Atlanta Falcons have benefitted from a model that in the Premier League would rarely work out (Getty)

“A strong coach will land grab and the ownership need to be strong enough about what their philosophy and aims are, to resist that,” Forde says. He cites Bayern Munich. ”A club of 25 players, 55 games [a season]. They tell their new managers: ‘This is us. We work the way we do.” It is a state of independent thinking that Manchester City aspired for after the Italian Roberto Mancini effectively set up a state within a state at the Etihad, insisting on bringing in a phalanx of his own staff. City spoke of a new “holistic” approach to running their business after Mancini left. They are still struggling to do that. Pep Guardiola’s arrival has coincided with a number of English ancillary staff leaving.

“What blows up eventually, in my mind, is the word trust,” McKay said this week, in the process of explaining why Forde had been so invaluable. “It’s the idea that somehow you begin to think that somebody else has a different agenda; that they’re not looking out for the same thing. And I think in many instances that comes from a lack of communication, and it winds up going to trust—and personnel winds up going to one side of the hall, coaching ends up on the other side of the hall, and it’s all bad … because then decisions are made for all the wrong reasons.”

Removing big egos from players has helped turn the Falcons around, insists Mike Forde (Getty)

Forde’s work in the Premier League transfer market has also fascinated the Americans.

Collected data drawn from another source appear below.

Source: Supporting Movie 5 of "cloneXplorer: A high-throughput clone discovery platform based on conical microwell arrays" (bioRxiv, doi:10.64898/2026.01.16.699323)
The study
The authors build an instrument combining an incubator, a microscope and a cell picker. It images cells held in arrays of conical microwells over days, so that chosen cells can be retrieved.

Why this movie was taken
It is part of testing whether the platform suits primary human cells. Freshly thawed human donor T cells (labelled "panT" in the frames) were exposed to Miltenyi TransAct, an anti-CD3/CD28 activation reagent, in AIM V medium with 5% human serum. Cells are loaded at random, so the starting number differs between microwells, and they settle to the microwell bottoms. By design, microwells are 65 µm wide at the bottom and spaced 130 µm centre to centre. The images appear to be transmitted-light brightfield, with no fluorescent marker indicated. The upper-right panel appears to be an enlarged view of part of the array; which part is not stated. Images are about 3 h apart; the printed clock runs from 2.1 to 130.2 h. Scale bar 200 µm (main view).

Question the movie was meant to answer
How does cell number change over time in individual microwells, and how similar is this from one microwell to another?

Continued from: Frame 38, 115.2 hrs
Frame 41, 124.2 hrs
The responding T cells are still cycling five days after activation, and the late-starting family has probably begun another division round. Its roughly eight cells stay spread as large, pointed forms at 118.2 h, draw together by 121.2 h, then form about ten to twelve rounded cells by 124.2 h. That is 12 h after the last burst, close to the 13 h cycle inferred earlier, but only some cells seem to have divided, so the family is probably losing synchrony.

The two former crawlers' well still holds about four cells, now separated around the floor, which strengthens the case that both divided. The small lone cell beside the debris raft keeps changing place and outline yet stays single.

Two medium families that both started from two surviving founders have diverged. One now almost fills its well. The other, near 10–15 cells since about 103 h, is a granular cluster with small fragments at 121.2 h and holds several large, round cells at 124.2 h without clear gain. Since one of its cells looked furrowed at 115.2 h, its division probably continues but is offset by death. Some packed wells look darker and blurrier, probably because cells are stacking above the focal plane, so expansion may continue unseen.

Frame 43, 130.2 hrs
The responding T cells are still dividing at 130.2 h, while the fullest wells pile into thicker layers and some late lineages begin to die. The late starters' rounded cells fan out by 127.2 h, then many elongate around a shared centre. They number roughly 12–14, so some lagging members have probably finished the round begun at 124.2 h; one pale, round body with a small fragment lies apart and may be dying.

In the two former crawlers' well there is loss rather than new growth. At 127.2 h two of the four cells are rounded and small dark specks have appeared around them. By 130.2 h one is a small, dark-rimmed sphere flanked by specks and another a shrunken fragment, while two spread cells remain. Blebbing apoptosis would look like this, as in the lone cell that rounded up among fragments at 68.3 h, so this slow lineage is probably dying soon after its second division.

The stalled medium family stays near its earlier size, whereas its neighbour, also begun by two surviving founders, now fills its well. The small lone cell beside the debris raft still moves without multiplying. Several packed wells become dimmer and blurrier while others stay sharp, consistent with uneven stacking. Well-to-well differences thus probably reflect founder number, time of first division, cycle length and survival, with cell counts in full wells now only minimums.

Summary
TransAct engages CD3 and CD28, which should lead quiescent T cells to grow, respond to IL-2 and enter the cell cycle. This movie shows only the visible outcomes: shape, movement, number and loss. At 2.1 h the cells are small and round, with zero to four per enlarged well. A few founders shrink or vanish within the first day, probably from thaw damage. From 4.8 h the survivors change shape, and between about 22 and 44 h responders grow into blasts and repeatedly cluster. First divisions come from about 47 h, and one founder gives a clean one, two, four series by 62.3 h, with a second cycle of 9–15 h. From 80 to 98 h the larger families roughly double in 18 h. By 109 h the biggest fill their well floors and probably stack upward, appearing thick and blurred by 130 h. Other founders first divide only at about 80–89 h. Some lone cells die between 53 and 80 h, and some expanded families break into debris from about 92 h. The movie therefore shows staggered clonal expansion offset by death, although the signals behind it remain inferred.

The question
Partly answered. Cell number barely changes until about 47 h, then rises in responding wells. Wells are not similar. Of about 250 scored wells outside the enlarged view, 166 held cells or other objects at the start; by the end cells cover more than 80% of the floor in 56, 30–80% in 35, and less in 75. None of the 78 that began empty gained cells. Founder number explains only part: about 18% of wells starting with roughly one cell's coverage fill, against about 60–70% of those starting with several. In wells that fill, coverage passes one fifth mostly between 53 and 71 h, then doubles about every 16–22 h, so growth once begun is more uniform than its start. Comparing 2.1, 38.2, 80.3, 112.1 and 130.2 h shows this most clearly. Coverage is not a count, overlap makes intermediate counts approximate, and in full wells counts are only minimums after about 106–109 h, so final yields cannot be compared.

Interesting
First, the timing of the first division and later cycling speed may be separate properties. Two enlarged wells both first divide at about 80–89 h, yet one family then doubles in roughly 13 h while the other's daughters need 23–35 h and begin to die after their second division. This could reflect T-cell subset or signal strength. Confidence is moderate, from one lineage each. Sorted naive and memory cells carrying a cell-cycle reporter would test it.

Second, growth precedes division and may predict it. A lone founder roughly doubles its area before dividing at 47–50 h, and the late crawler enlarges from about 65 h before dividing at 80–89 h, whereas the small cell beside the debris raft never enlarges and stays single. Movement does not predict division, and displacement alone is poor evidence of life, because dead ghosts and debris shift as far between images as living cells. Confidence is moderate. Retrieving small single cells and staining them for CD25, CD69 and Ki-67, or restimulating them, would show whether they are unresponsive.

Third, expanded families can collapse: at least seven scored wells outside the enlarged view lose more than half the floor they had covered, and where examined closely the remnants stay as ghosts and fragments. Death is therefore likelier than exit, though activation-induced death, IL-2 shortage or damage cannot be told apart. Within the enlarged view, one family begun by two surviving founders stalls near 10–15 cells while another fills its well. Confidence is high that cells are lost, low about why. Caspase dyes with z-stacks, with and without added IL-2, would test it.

The potential risks attached to buying players in that division is far higher, with multiple nationalities and language and higher asset values. US sport, with its salary caps and principally American market for players, presents fewer surprises. The Americans want help with how they can extract better competitive advantage, and secure marginal gain, in how they spend on players.

Mike Forde, former Chelsea sporting director and current Sportsology CEO, talks with Carlo Ancelotti

The decreasing shelf life of the American sports coach makes the changes Forde helps supervise a more frequent challenge. The average NFL and NBA coach will last 3.2 years. The average tenure of the Premier League manager is 1.8 years, which suggest that the division’s own owners might want to investigate the process, too. English sport tends to think it knows best, though as Forde’s own departure from Chelsea in 2013 only went to show. Jose Mourinho returned as the new manager and within a week the director of football operations became surplus to requirement.